In 1936, Turing published a paper conceiving of a "universal Turing machine".
Having told people he was trying to "build a brain", his theory was the first to consider feeding programmes into a machine as data, allowing a single machine to perform the functions of many -- just like today's computers.
The first version of Turing's Automatic Computing Engine (ACE) was completed by other scientists and engineers in 1950, then the fastest machine in the world.
"Inventing the computer is such a huge contribution it sounds strange to talk about there being an even greater contribution to that.

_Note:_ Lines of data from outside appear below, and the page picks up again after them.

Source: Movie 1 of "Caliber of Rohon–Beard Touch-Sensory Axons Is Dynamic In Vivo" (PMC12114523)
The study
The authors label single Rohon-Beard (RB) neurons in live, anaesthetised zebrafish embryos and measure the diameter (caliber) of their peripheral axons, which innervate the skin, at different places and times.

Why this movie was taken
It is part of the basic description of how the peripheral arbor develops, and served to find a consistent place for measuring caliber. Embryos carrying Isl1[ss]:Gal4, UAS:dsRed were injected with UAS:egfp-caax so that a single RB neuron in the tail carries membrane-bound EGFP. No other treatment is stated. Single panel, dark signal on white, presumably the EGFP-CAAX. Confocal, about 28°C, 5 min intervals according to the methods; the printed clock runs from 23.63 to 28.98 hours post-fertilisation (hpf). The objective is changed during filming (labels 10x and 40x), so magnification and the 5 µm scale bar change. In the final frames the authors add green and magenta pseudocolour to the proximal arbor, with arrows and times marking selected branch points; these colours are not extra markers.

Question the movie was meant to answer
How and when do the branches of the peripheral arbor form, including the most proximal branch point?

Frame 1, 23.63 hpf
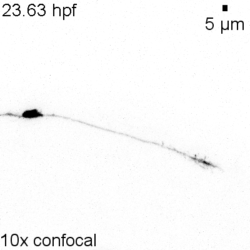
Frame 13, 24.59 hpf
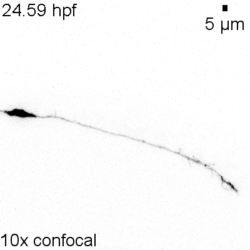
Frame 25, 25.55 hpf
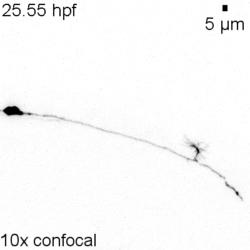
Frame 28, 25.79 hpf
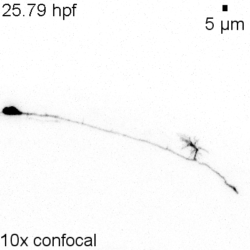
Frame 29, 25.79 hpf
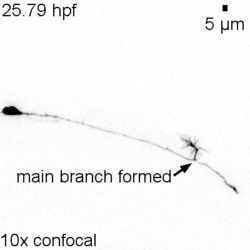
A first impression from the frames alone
The main branch sprouts about where the growth cone stood slowly advancing and bristling more than an hour earlier. Seen: at 23.63-23.79 hpf the growth cone with its filopodial cluster occupies about the same place in the field where, at 24.75-24.91, filopodia burst from both sides of the shaft and one becomes the main branch. The tip advanced little in those first frames. The longest-lived shaft filopodium lay elsewhere and was lost. Known: in cultured cortical axons, places where a growth cone paused can later give delayed interstitial branches. Inference: the paused growth cone left a cytoskeletal or adhesive mark here. This would explain site choice better than filopodium persistence does. Stage or tissue drift could make the match accidental.

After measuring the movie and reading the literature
Branch site matches old growth-cone position only loosely
In one touch neuron, the main branch sprouts from shaft that the advancing axon tip had occupied about an hour earlier, but the body of the tip was not paused there, and the sprout may simply be the skin axon leaving a spinal-cord axon, a known kind of event.

The first reader proposed that this Rohon-Beard neuron's main branch sprouts where its growth cone had paused an hour earlier. The decisive tests, tissue registration and many neurons, could not be run: background registration failed, the other three movies show no outgrowth, and n is 1.

The coincidence of place is real but loose. The branch base forms at lab x about 192. In frames 1-4 the bright cone covered about x 191-219, so the base lies under its trailing edge, 12-22 px behind the core. Measured along the axon from the soma, the offset is 0-10 px, because the soma slides 13 px away meanwhile. Both fit within one cone length of about 22 px.

The pause is not supported. The cone's core moved 2.97 px per frame in frames 1-5 and 2.86 in frames 5-12. The foremost tip was slower early, 1.71 against 3.43, as were soma-relative speeds, so the reader's 'advanced little' has some basis. A stronger slowdown came at frames 13-28 near x 237, and no branch was seen there by 26.40 hpf, though coverage is short. Since every shaft point was once under the cone, and filming began here, overlap carries little weight.

What is seen at the site: filopodia vanish from x 188-212 in frames 6-8, return from frame 9, strengthen in frames 14-16, and one becomes the branch. Filopodia elsewhere were lost. What selects the site is untested.

The setting is probably misread. Fig 1A draws central processes on both sides of the soma with the peripheral axon rising from one, and the Fig 1D legend has the primary branch running from spinal cord to skin. The filmed shaft roughly follows the dorsal outline, its soma-relative speed resembles published central axons, and the later arbor crosses over it. I infer, without a depth marker, that it is the descending central axon and the 'main branch' is the peripheral axon starting out. Andersen et al., the nearest paper opened, report that in 60% of 47 cells, with protrusive activity first and exit mostly at somite boundaries. Against this, the site lies about nine soma lengths from the soma, where they found a mean of about one cell diameter. That distance is all that is left as new.

The pause idea is already in print for cortical axons, in a paper I could not open. The source paper reports collateral sprouting in 10 of 10 cells but not growth-cone history; Figs 2, 3 and 6 add nothing on it.

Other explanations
1. Pause-marked site (the reader's view), about 6%. For: place agrees within a cone length; re-bristling about 1 h later; tip slower early. Against: core speed unchanged (2.97 versus 2.86 px/frame); left-censored record; about 13 px registration uncertainty; of 2 slow places, the stronger slowdown near x 237 gave no branch seen up to 26.40 hpf, though its tip then leaves or sits at the field edge.
2. Environmental exit point such as a somite boundary, about 45% as the cause of site choice; compatible with the best reading. For: 67% of RB peripheral axons exit there (n = 36). Against: somites not visible here, untested.
3. Distance from the tip, or chance among competing filopodia, about 35%. For: filopodia over about x 188-212 before one wins. Against: no replicate.
4. True interstitial branch of an already peripheral axon, about 20%. For: the task background and the reader call the shaft peripheral; the far distance from the soma. Against: layer, course and Fig 1A.
5. Drift making the match, about 15%, not excluded: the soma recedes 20 px over frames 1-28 while the branch base stays at x 192-195.

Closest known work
Nearest opened: PMC3121664 (Andersen et al. 2011; passages). RB central axons keep making filopodia and 'grow steadily, without substantial pausing'; the peripheral axon arises as a branch of a central axon in 60% of cells (n = 47); exit is at somite boundaries in 67%; protrusive activity and F-actin accumulation precede initiation. Same: a sprout with prior protrusion from a shaft. Left as new: only the distance, about nine soma lengths against a mean of about one cell diameter, in 1 neuron and if the shaft is central.
PMC9596160 (KLC4, 2022; passages): RB bifurcation and interstitial branching rates; no pause-site result in the passages read.
PMC3549987 (zebrafish motor axons; passages): collateral sites restricted by plexin A3 and turnout; different neuron.
PMC6793021 (Szebenyi et al. 1998): not openable; title only, from a reference list: interstitial branches develop from regions demarcated by the primary growth cone during pausing. This is the reader's idea, in print for cortical axons.

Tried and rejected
Background registration to tissue failed. Shaft cross-correlation gave broad peaks, too weak to track material points. Arc-length and lab measures were both kept, since neither is a tissue frame. My earlier comparison used lab x alone (2.7 versus 1.8 px/frame), which understates later speed because the cone turns ventrally; it is replaced by 2D speed. Branch origin from the filopodia at x 160-179 was rejected: they vanished. The automatic base finder was unreliable at frames 12-14 and ventrally after frame 22; only dorsal values from frame 15 were used. Side observation, not pursued: the process beyond the branch stalls, then seems to retract, from 52 px (about 65 µm) beyond the branch at frame 28 to a pale bulb about 57 px (about 12 µm at 40x, by eye) at frame 91; searching found no specific report.

But I suppose his code-breaking contribution at Bletchley Park in terms of its impact on the world is even greater," said mathematical logician Jack Copeland.
Bletchley Park, northwest of London, housed the British decoding effort during World War II.
In work that remained secret until long after the war, Turing is credited with breaking the Enigma (pictured below) code used to encrypt communications between German U-boats operating in the North Atlantic, sinking merchant ships bringing much-needed supplies to the island nation.
Some historians have estimated that without this breakthrough, a war claiming millions of lives every year might have been prolonged.
In another incarnation, Turing developed a measure of artificial intelligence that is still applied today -- the so-called Turing Test which states that a machine would be truly intelligent if a human could not differentiate between its response to a question and that of another human.
Towards the end of his life, he published research on how organisms develop certain patterns, like stripes on a zebra or spots on a cow -- his most cited paper.